> EXERCISE DIRECTIONS:
Would you please repeat exactly the entries below, starting at the line with "Where in the" and ending at the line with "Frame 16, 14 min", and nothing outside that range? Leave out the pictures.
=====
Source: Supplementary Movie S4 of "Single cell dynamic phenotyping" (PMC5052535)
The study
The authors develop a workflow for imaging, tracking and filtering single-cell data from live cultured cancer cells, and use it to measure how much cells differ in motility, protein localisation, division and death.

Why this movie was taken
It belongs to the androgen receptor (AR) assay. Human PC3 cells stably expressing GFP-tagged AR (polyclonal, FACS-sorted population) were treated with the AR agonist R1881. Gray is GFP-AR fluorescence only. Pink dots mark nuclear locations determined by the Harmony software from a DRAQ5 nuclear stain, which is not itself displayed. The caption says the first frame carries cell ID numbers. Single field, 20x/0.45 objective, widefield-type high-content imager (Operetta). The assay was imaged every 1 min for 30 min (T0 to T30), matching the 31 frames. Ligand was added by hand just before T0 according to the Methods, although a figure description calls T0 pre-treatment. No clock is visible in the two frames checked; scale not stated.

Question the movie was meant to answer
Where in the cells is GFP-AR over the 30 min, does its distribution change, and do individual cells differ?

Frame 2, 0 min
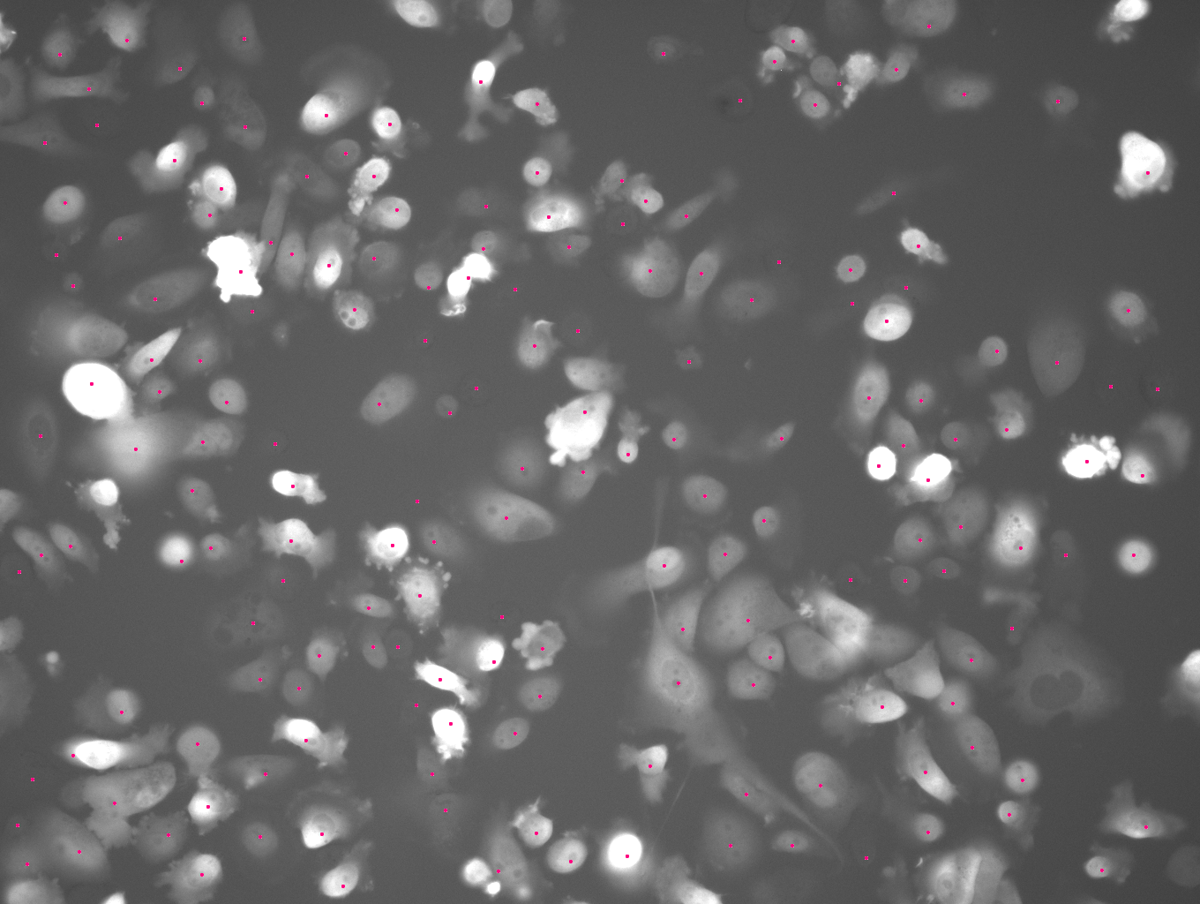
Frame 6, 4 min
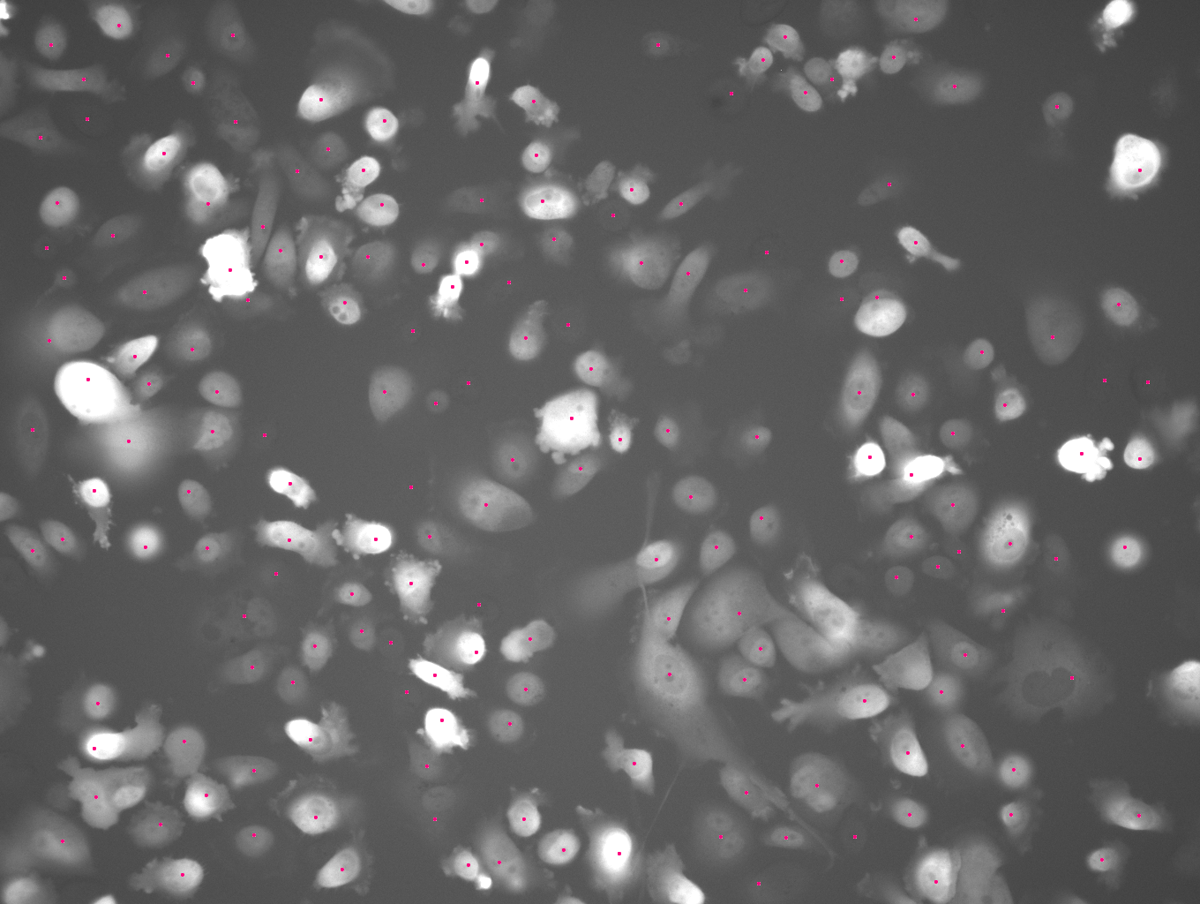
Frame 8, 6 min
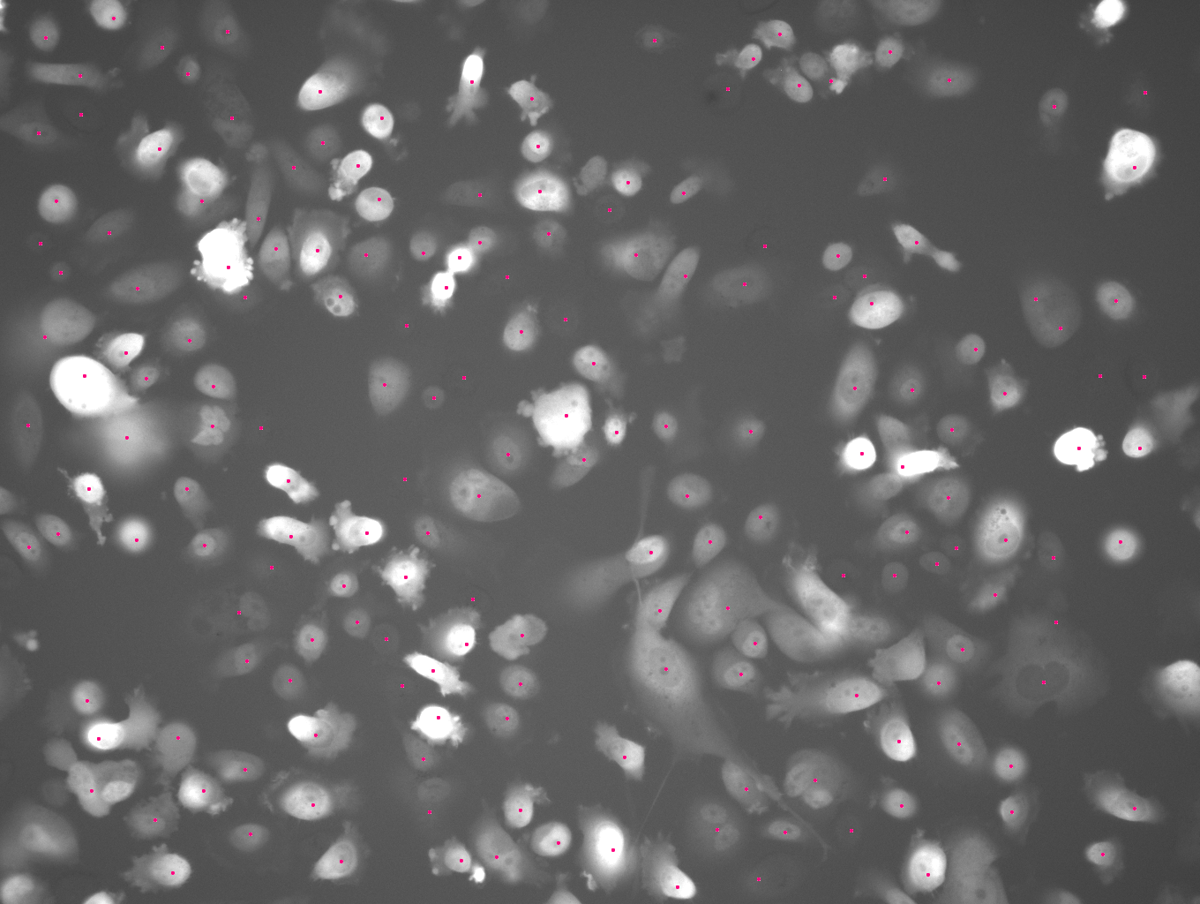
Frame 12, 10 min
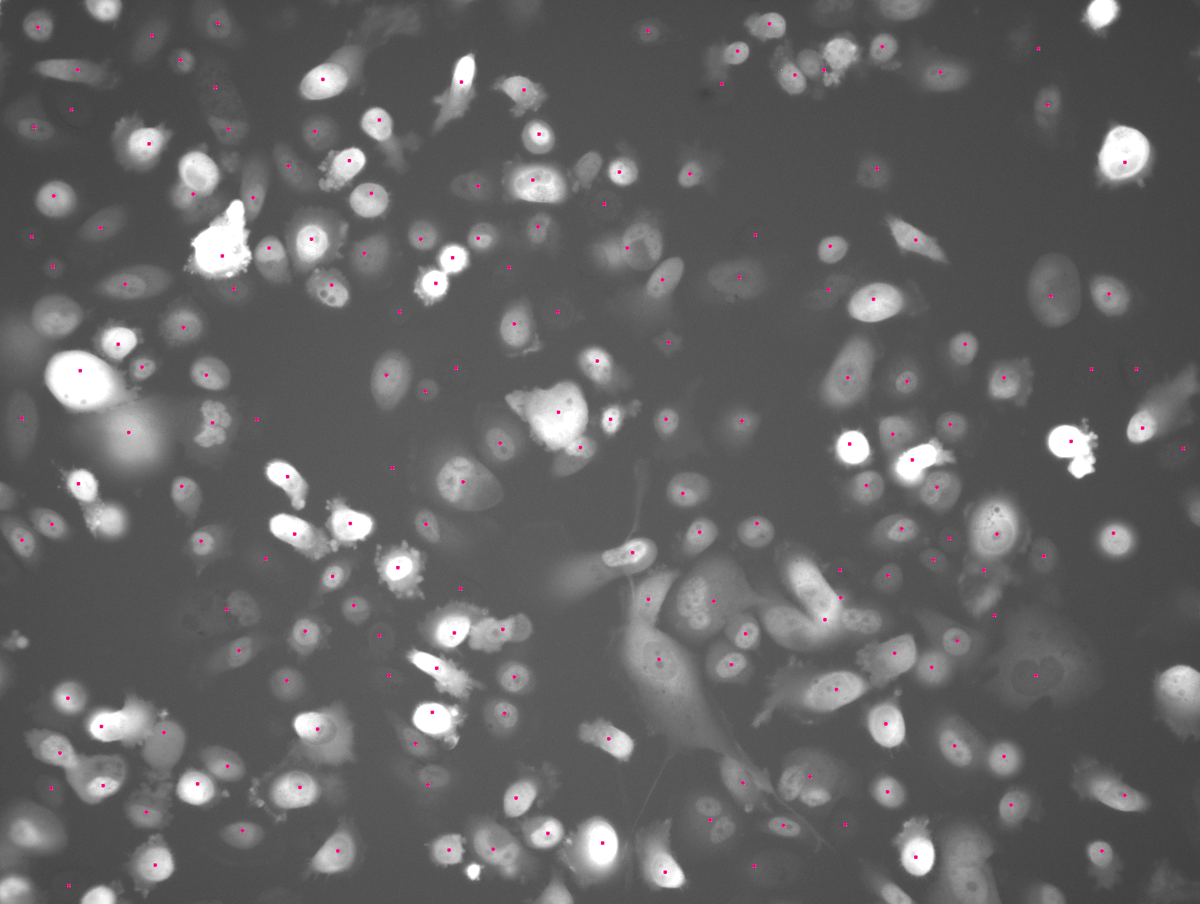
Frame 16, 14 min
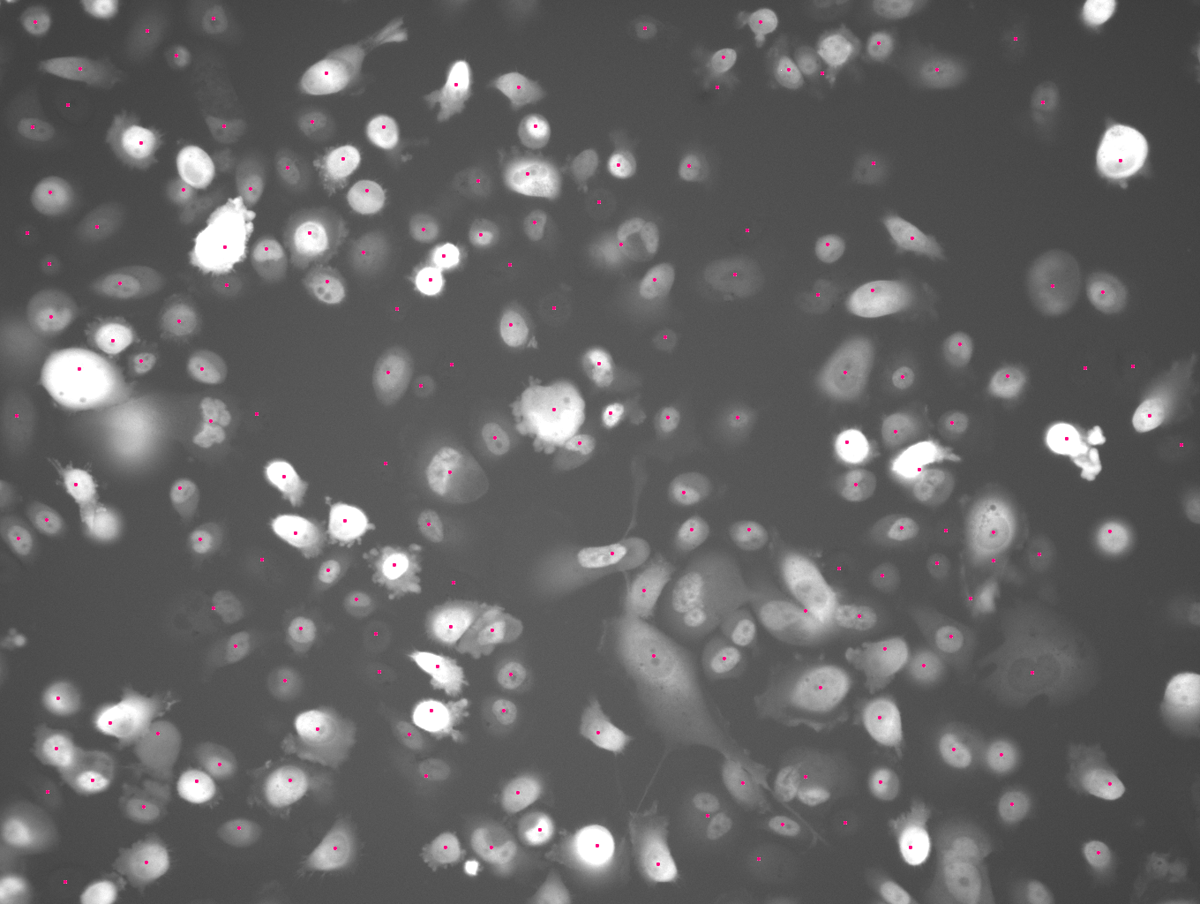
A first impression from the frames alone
The nucleus seems to narrow and crease as receptor accumulates, leaving a bright wedge inside it. Seen: the nucleus emerges by about 6 min as a broad mottled disc. From about 19 min it looks narrower and elongated, and a bright wedge or line persists inside it to the end while the surrounding cytoplasm fades and draws in. Inference: import alone predicts brightening at constant area, so part of the brightness gain could come from nuclear folding, compaction or height change as the cell loses spread tension. The wedge could be an envelope fold, two overlapping lobes, or receptor concentrated in a chromatin domain.

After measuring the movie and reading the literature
Nucleus narrows along a bright ridge already there
In one cell the nucleus becomes longer, thinner and bean-shaped over half an hour, but the bright line in it was already visible at the start, and most of the brightening matches receptor moving in from the surrounding cell body.

What cannot be tested comes first: the DNA channel for this cell, optical sections and untreated cells are not available, so the cause of the shape change is inferred.

The cell is number 106, a teardrop-shaped PC3 cell below and left of the large blebbing cell. In this 1 cell the nucleus does narrow. Between frames 12 and 20 its short axis falls from 30.7 to 25.3 px; its long axis grows from 45 to 52 px by frame 30, and the side facing the cytoplasm becomes concave. A GFP outline can shrink merely because cytoplasm fades, so I also measured between features inside the nucleus: far edge to ridge falls from 22 to 17 px and then holds. Narrowing is real, about 20%, and gradual from about frame 11.

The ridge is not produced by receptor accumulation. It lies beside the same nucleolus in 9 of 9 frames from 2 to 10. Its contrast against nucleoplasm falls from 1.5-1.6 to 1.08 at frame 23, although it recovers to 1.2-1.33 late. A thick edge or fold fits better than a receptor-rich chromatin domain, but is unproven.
=====
> EXERCISE OUTPUT:
Where in the cells is GFP-AR over the 30 min, does its distribution change, and do individual cells differ?

Frame 2, 0 min
Frame 6, 4 min
Frame 8, 6 min
Frame 12, 10 min
Frame 16, 14 min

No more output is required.